I turns out I did some of my testing against the wrong copy of libcasper.so; passing stderr on LOG_PERROR actually *does* hold the parent's stderr stream hostage across daemon[fd]. That makes sense, given that passing fds as SCM_RIGHTS behaves like dup() in the way the underlying kernel objects are managed. I don't think it should change the plan here, but seemed worth noting that processes using LOG_PERROR could still have the same issue as dhclient today.

Remove cap_close_stdio() and pass stderr within cap_syslog

Simplify openlog() control flow, only dup existing stderr if LOG_PERROR
isn't already in use.

Avoid reassigning stderr if the dup of the existing descriptor failed

In D18989#407594, @jah wrote:

I turns out I did some of my testing against the wrong copy of libcasper.so; passing stderr on LOG_PERROR actually *does* hold the parent's stderr stream hostage across daemon[fd]. That makes sense, given that passing fds as SCM_RIGHTS behaves like dup() in the way the underlying kernel objects are managed. I don't think it should change the plan here, but seemed worth noting that processes using LOG_PERROR could still have the same issue as dhclient today.

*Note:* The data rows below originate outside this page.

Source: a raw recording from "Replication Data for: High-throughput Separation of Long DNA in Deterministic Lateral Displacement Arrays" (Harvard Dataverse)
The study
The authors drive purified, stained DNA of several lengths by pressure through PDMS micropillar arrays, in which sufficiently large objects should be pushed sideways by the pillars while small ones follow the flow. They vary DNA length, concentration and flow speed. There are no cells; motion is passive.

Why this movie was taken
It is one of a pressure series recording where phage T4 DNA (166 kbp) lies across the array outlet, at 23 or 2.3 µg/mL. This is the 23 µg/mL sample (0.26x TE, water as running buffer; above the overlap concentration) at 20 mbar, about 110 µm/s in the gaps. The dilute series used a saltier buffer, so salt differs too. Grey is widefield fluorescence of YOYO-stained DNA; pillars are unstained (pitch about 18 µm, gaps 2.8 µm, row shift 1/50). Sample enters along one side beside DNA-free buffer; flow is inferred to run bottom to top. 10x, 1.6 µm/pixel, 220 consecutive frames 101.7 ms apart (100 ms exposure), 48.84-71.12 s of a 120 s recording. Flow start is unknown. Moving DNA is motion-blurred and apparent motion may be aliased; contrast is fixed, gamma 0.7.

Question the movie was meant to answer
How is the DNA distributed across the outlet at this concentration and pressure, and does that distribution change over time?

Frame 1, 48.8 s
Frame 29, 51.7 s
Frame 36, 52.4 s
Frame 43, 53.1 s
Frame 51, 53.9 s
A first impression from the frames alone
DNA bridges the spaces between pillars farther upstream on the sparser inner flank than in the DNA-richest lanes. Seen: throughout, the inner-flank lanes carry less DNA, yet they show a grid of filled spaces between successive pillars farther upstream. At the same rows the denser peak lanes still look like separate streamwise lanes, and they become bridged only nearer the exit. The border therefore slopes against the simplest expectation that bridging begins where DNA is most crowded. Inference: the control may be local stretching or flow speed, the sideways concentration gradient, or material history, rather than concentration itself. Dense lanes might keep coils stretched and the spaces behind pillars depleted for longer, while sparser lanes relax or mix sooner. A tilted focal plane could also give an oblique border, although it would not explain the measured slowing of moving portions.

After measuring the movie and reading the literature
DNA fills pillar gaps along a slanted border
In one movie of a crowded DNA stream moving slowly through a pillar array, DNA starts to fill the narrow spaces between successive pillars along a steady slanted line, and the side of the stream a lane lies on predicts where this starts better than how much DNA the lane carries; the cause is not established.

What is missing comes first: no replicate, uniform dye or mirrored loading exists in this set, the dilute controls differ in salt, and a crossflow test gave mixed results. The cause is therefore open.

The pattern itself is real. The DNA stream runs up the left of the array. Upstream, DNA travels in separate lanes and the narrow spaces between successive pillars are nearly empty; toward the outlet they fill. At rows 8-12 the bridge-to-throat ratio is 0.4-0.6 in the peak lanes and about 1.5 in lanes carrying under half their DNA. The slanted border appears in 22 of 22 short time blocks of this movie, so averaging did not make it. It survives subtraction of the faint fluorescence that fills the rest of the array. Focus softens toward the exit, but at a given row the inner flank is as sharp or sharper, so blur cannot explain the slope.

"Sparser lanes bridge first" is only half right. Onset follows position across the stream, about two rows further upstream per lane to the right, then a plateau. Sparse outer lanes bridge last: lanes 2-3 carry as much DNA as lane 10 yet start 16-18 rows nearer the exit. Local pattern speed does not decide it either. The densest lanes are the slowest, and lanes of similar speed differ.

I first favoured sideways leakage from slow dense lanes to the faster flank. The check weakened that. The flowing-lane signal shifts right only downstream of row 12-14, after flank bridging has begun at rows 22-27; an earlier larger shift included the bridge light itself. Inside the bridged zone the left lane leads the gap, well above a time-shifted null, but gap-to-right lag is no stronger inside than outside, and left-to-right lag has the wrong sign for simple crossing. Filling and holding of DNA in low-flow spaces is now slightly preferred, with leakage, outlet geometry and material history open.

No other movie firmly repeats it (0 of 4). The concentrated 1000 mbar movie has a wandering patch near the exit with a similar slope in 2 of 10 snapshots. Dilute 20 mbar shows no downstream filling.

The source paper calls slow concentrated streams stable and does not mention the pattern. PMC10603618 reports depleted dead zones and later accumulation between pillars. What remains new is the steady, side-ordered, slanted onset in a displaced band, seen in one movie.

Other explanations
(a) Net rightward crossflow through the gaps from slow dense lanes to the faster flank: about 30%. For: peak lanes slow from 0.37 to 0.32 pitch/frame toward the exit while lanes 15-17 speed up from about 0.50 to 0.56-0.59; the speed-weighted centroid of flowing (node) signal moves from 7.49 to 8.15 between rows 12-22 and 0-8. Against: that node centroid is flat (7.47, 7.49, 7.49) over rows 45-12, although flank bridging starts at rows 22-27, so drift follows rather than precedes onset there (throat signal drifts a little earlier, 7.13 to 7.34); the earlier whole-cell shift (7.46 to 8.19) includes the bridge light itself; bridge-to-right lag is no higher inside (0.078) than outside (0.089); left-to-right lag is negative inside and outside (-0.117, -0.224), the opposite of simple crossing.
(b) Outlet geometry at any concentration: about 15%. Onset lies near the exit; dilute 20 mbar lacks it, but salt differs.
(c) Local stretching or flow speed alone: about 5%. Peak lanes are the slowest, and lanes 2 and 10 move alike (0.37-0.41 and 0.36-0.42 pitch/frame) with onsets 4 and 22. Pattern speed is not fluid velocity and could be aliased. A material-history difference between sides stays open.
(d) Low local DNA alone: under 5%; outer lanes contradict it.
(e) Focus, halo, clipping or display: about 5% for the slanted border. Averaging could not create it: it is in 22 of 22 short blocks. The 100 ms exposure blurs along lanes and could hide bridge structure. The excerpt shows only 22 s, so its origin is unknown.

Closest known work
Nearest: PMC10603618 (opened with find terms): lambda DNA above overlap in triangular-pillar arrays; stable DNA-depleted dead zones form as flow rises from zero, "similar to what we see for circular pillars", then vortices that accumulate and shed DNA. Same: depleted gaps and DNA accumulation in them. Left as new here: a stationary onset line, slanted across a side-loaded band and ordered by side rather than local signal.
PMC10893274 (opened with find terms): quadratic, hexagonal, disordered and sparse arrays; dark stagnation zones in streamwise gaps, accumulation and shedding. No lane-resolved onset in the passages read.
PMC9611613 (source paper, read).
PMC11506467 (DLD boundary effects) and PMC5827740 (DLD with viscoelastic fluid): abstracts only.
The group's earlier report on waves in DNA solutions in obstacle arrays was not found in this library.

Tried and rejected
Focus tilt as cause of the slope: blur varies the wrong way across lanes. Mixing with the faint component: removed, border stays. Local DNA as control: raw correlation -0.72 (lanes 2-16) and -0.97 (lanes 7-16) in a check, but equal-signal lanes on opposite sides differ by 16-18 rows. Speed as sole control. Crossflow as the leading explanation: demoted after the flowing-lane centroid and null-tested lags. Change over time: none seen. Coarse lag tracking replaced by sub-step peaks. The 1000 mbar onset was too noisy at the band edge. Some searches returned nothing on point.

Indeed, I would have expected the problem to persist if LOG_PERROR is used.

Having thought about this further, I now believe that the "real" solution would be to have the cap_syslog only handle maintaining the connection to syslogd. That is, in the regular case cap_syslog(3) should write directly to a socket provided by the service. Not only does this handle the LOG_PERROR problem, it avoids the substantial overhead of sending log messages through multiple sockets. This is however quite a lot of work to implement and probably requires refactoring the libc syslog() implementation. I think this is patch is a fine solution until that work is done.

lib/libcasper/services/cap_syslog/cap_syslog.c
164

I think dnvlist_take_descriptor() would be more appropriate. The _get flavour dup()s the copy in the nvlist itself and returns that, so _take avoids an extra system call.

168

I'd suggest casting the return value of dup() and dup2() to void to indicate that we're intentionally ignoring the return values.

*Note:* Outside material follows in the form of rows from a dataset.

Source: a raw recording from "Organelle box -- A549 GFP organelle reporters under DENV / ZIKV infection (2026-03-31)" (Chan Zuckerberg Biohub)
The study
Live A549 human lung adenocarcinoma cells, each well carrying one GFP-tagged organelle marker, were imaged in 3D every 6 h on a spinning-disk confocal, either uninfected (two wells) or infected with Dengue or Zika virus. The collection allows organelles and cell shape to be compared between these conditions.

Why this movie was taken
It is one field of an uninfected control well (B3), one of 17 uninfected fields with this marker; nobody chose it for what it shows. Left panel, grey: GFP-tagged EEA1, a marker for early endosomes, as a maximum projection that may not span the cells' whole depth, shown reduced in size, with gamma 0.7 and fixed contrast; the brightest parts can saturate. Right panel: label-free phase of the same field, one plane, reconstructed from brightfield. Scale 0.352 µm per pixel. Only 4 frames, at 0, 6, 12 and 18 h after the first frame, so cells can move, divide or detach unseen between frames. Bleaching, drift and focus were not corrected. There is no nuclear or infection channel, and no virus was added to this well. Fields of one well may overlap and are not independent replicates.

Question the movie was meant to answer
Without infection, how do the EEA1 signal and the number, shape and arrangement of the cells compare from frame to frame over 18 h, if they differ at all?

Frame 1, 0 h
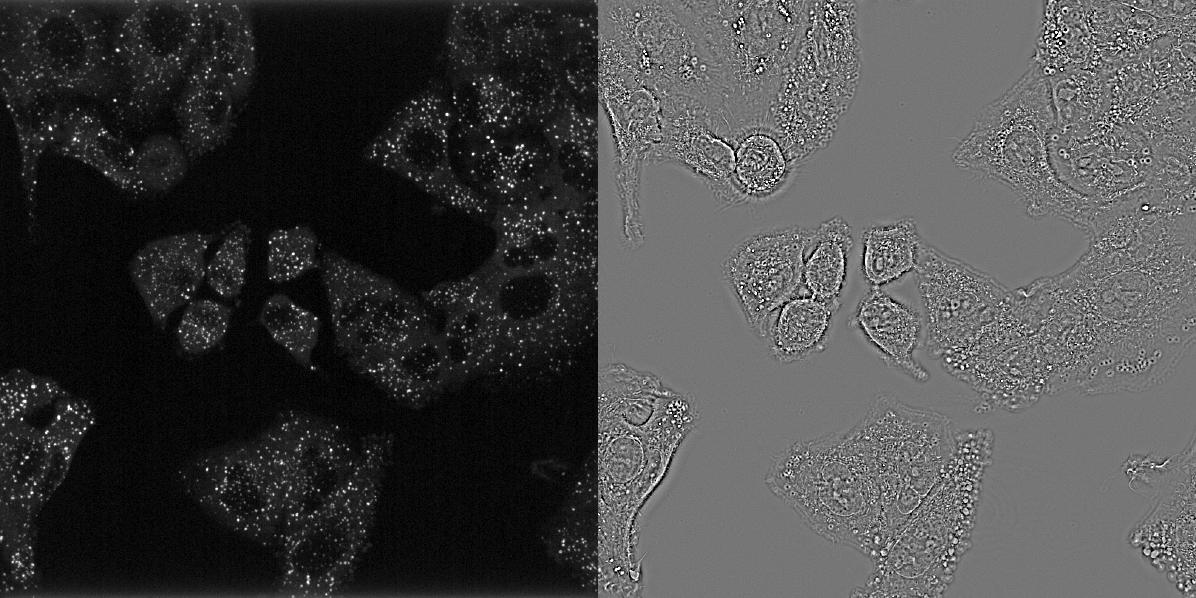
These A549 cells are sorting what they take up from their surface: endocytic vesicles fuse into early endosomes, from which cargo is recycled or sent on toward lysosomes. In work on other cells, EEA1 is recruited from the cytosol by Rab5 and the lipid PI3P, and its long coiled coil tethers endosomes before they fuse. GFP-EEA1 should therefore report both a membrane-bound pool, seen here as puncta, and a cytosolic pool, seen as the haze between them. With no virus added, the field sets the baseline for how endosomes and cell arrangement vary through growth and movement alone.

At the start the culture is subconfluent, with spread cells joined in islands, bare substrate between them, and five small, compact cells clustered near the centre. Puncta are scattered through the cytoplasm and largely spare the dark ovals, most of which are probably nuclei. Their density and brightness differ between neighbours, perhaps through unequal expression or cell thickness. One rounded cell at the edge of the upper-left island has a diffuse EEA1 signal with few distinct puncta; it may be entering or in mitosis, but weak attachment or a projection missing part of its height could look similar. The small central cells could be recent progeny or simply poorly spread; one frame cannot tell.

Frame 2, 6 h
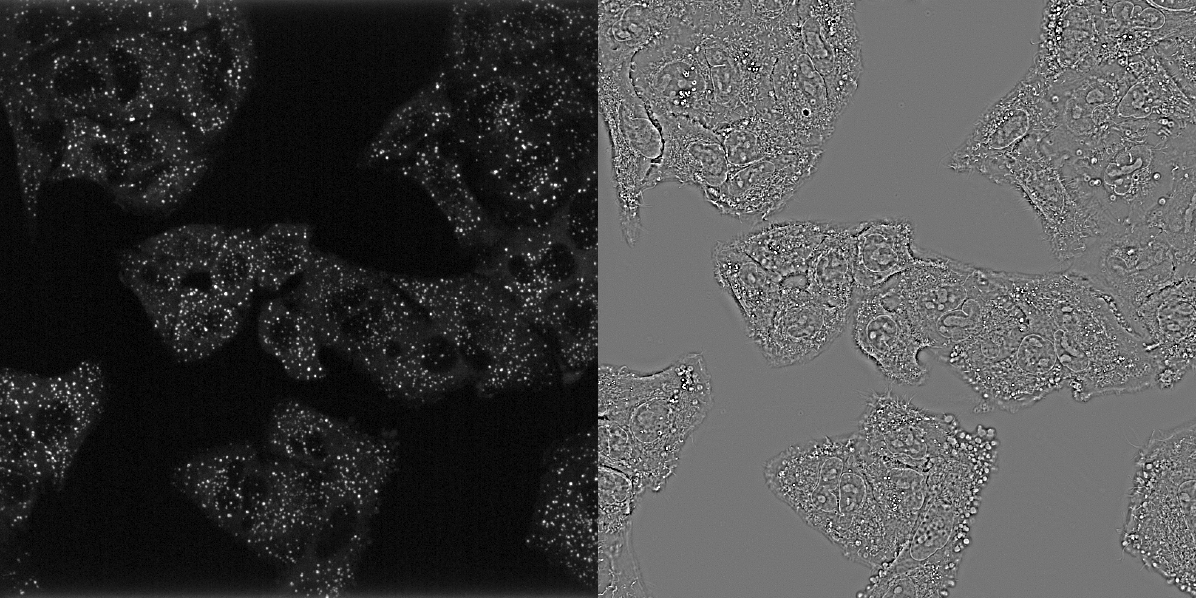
The cells are spreading and making contact, turning separate small cells into continuous islands while early endosomes stay dispersed. The five small central cells have flattened and closed most of the gaps between them: the left three now form one patch around a small opening, and the other two, one of which already abutted the large island on the right, link it to that island. This probably reflects lamellipodial spreading followed by cell–cell adhesion, which suits either recent progeny or late-attaching cells.

Where the rounded cell sat, two flat cells now lie with their nuclei facing each other across a shared border, so it probably divided, although neither mitosis nor cleavage was seen and a neighbour could have moved in. Bright EEA1 puncta are about four times as dense there as in the rounded cell. In other human cells clathrin-mediated uptake stops in early mitosis and resumes in late anaphase [PMC3924242], which would fit dim endosomes refilling afterwards; rounding out of the imaged depth is the alternative. In the lower island's left cell, one nuclear outline has become two pressed together, either a second division or a binucleate cell.

At the lower right, a cell occupies more of the field, having spread or moved in. Puncta still vary between neighbours and show no field-wide clustering or loss. Round, bleb-like bodies, already present at 0 h on the lower island's right edge and on the lower-right cell, persist on both; the lower island remains attached and rich in puncta, so they alone do not indicate death.

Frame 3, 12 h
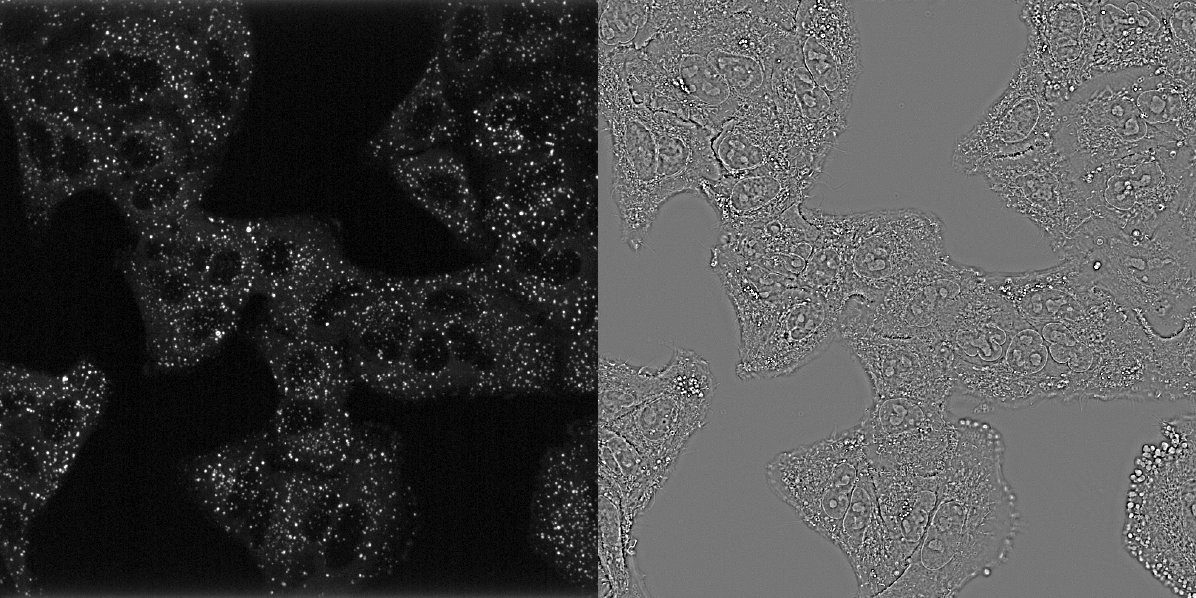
The islands are merging into one connected sheet as cells at their edges spread and migrate across bare substrate. The central patch now touches the upper-left island, and its small opening has closed. Below it, a central cell and the top of the lower island have extended toward each other, forming a bridge about one cell wide. Actin-driven protrusion followed by cadherin adhesion probably underlies this; division could add cells, but none is caught here.

The lower island's right edge has lost most of its round bodies and spread by roughly 10 µm into a broad, thin lamella, further evidence against death there. EEA1 puncta are sparser and dimmer toward its margin, as is the cytosolic haze, so the thin cytoplasm probably holds less of everything. The lower-right cell keeps and even crowds the bodies it already carried, so each cell's edge behaves separately. Blebs are the likeliest identity, since the bodies contain faint GFP haze like cytoplasm, but retraction remnants remain possible.

Early endosomes remain abundant and dispersed through the rearrangement. A few puncta are enlarged to about 2 µm, and one in the left central patch looks ring-like, as expected of EEA1 on the membrane around a lumen, perhaps after endosome fusion; so few do not indicate a general shift.

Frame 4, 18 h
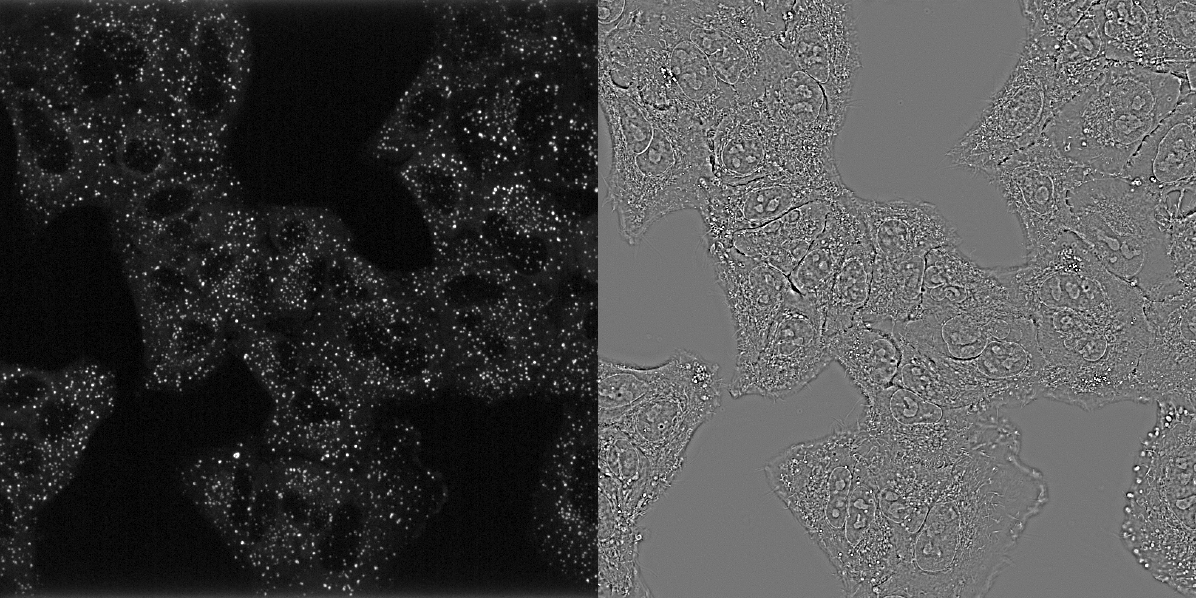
The joined sheet is now packing as well as spreading. In the centre, several narrow cells with sharper borders stand side by side where cells were broader at 12 h, and about four nuclei there have become about seven, including two facing each other across a border just above the bridge where one lay before. Division during the six hours is the likeliest reason, though inward crowding could contribute and no mitosis is caught. Lobed and paired nuclei within single cells keep this from being a cell count.

The upper gap is narrowing from both sides: the right island has advanced by several micrometres, and the central cells and upper-left island have filled the notch between them by up to about 17 µm. The lower island's thin lamella has advanced a further 8–14 µm along much of its length and ends in a ruffled margin, probably sustained by actin polymerisation. In its outer 9 µm or so EEA1 puncta are about half as dense as in the cell body; endosomes mostly stay where the cell is thicker. The lower-right cell still carries edge bodies, yet has reached toward the right island and may touch it.

Early endosomes remain discrete and dispersed, and cell-to-cell differences persist. The 12 h ring is no longer evident, but a similar enlarged punctum sits in the lower island, so such endosomes are occasional and probably transient. Over 18 h, then, cell arrangement changes far more than EEA1 distribution: cells cover about 70% of the field against 55% at the start, while puncta per cell area stay nearly constant.

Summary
A549 cells join into epithelial islands by spreading, crawling and adhering, while endocytosis continues to feed their early endosomes. In other work, Rab5 and PI3P recruit EEA1 [PMC12162657], which tethers vesicles before fusion; here GFP-EEA1 puncta report that membrane-bound pool and the haze probably its cytosolic pool.

At 0 h the islands are separate, five compact cells lie between them, and one rounded cell has mostly diffuse EEA1. By 6 h the compact cells have flattened and linked to the right island, and two flat cells with facing nuclei and bright puncta occupy the rounded cell's place, probably its daughters. By 12 h the central patch has joined the upper-left island and a narrow cell bridge reaches the lower island. By 18 h the centre holds narrower, closely apposed cells with more nuclei, and the lower island's lamella extends further. Actin-driven protrusion and cadherin adhesion probably drive the joining, and division probably contributes, though no mitosis was caught in progress. Early endosomes stay discrete and dispersed throughout.

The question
The movie answers this partly. Arrangement changes clearly: separate islands and compact cells at 0 h become linked at 6 h, bridged at 12 h and more tightly packed at 18 h, as cell cover rises from about 55% to 60, 66 and 70% of the field. Three other uninfected fields fill in the same way. Shape changes too, from compact to flat by 6 h, then narrower in the centre by 18 h. Cell number probably rises: the rounded cell is replaced by two, and about four central nuclei at 12 h become about seven at 18 h. Movement between cells, entry into the field, lobed or paired nuclei and missing nuclear labelling prevent a reliable count. EEA1 remains punctate, dispersed and variable between neighbours, at 8.1, 8.1, 8.3 and 8.5 detected puncta per 100 µm² of cell area, with no evident field-wide clustering or loss. Cytosolic haze varies by less than 10%, too little to separate from bleaching, focus or projection depth. These fields cannot represent all uninfected cells.

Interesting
1. The lower island's broad lamella holds fewer and dimmer EEA1 puncta than the cell body at 12 and 18 h, about half the density in its outer 9 µm at 18 h. The outer 4 µm of other margins is sparse too, and haze also falls in the lamella. Thin leading edges may simply contain less cytoplasm, exclude early endosomes, or hold ones too small to detect. I am fairly sure of the pattern, unsure of its cause. Fast 3D imaging with a membrane marker, a cytosolic volume marker and endogenous EEA1 staining would test it.

2. Round edge bodies line both the lower island and the lower-right cell at 0 and 6 h. The lower island has mostly lost them by 12 h as it spreads, while the lower-right cell keeps them to 18 h. Faint GFP inside favours cytoplasm-filled blebs over empty retraction remnants; loss without death is clear on the lower island, identity is not. Minute-scale imaging with actin and annexin V markers, with and without myosin inhibition, would separate these.

3. Some island corners, such as the right island's left tip and the lower island's left tip, stay within about 3 µm over 18 h while the lower island's right margin advances by about 20 µm. Stable adhesions may anchor them, though retraction and return between frames is possible; I am moderately sure. Paxillin imaging and traction-force microscopy could test this.

lib/libcasper/services/cap_syslog/cap_syslog.c
164

I thought nvlist_add_descriptor() was the only one that does any dup'ing?
The manpage at least indicates that [d]nvlist_get_descriptor() returns an immutable descriptor still owned by the nvlist (which should be fine here since we're just going to dup2() to stderr anyway). With dnvlist_take_descriptor(), we'd also need to close() the returned fd.

lib/libcasper/services/cap_syslog/cap_syslog.c
164

Sorry, you're right.

Designate ignored return values

This revision is now accepted and ready to land.Feb 3 2019, 7:36 PM
oshogbo requested changes to this revision.Feb 5 2019, 8:33 AM
oshogbo added inline comments.
lib/libcasper/services/cap_syslog/cap_syslog.c
91

This is incorrect according to style 9.

170

Dose it work?
While changing those descriptors you may change internal Casper descriptors. This is why you should have the CASPER_SERVICE_STDIO to reserve those descriptors.

This revision now requires changes to proceed.Feb 5 2019, 8:33 AM

@markj The cap_fileargs have the STDIO because people do very strange hacks. For example wc /dev/fd/0 or open('/dev/fd/0') or open('/dev/stdio'). We also don't close any descriptors because people do stuff like wc <(ls) which is translated to wc /dev/fd/3.

oshogbo added inline comments.
lib/libcasper/services/cap_syslog/cap_syslog.c
170

Oh sorry I forgot that Casper reserve those for you. Doing /dev/null on them. Sorry LGTM.

This revision is now accepted and ready to land.Feb 5 2019, 8:39 AM
This revision was automatically updated to reflect the committed changes.